Re: [PATCH v1] convert: add support for 'encoding' attribute

Johannes Sixt <j6t@xxxxxxxx> · Mon, 11 Dec 2017 21:47:24 +0100

Am 11.12.2017 um 16:50 schrieb lars.schneider@xxxxxxxxxxxx:
From: Lars Schneider <larsxschneider@xxxxxxxxx>

Git and its tools (e.g. git diff) expect all text files in UTF-8
encoding. Git will happily accept content in all other encodings, too,
but it might not be able to process the text (e.g. viewing diffs or
changing line endings).

Add an attribute to tell Git what encoding the user has defined for a
given file. If the content is added to the index, then Git converts the
content to a canonical UTF-8 representation.
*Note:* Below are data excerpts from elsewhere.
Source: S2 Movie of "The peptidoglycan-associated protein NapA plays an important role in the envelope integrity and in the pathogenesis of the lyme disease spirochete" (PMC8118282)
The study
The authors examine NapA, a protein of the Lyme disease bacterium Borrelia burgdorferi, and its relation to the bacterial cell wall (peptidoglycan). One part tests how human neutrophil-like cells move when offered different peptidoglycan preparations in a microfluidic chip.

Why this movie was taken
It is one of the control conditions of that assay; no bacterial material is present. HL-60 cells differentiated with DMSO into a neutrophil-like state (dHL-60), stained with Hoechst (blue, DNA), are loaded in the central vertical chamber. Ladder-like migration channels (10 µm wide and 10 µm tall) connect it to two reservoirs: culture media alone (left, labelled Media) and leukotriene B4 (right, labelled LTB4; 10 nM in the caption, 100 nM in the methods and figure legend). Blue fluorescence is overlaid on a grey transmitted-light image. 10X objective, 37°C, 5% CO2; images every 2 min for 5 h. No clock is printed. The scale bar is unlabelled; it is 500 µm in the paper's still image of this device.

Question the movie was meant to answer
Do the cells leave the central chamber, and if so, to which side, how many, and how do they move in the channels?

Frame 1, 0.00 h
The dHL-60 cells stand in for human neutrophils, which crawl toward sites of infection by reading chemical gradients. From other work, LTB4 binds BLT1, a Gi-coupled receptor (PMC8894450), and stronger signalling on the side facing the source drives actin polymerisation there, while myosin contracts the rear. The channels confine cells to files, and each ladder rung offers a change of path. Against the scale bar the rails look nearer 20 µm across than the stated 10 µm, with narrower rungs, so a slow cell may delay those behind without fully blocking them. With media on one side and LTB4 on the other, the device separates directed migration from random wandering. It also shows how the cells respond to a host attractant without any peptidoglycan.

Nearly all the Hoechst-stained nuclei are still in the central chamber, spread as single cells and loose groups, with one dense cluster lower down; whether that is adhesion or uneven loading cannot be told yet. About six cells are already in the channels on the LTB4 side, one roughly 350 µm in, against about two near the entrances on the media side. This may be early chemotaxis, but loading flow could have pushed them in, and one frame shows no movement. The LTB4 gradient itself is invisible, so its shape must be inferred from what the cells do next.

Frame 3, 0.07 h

On checkout Git will
reverse the conversion.

Reviewed-by: Patrick Lühne <patrick@xxxxxxxxx>
Signed-off-by: Lars Schneider <larsxschneider@xxxxxxxxx>
---

Hi,

here is a WIP patch to add text encoding support for files encoded with
something other than UTF-8 [RFC].

The 'encoding' attribute is already used to view blobs in gitk. That
could be a problem as the content is stored in Git with the defined
encoding. This patch would interpret the content as UTF-8 encoded and

This will be a major drawback for me because my code base stores text 
files that are not UTF-8 encoded. And I do use the existing 'encoding' 
attribute to view the text in git-gui and gitk. Repurposing this 
attribute name is not an option, IMO.

it would try to reencode it to the defined encoding on checkout > Plus, many repos define the attribute very broad (e.g. "* 
encoding=cp1251").
These folks would see errors like these with my patch:
     error: failed to encode 'foo.bar' from utf-8 to cp1251

-- Hannes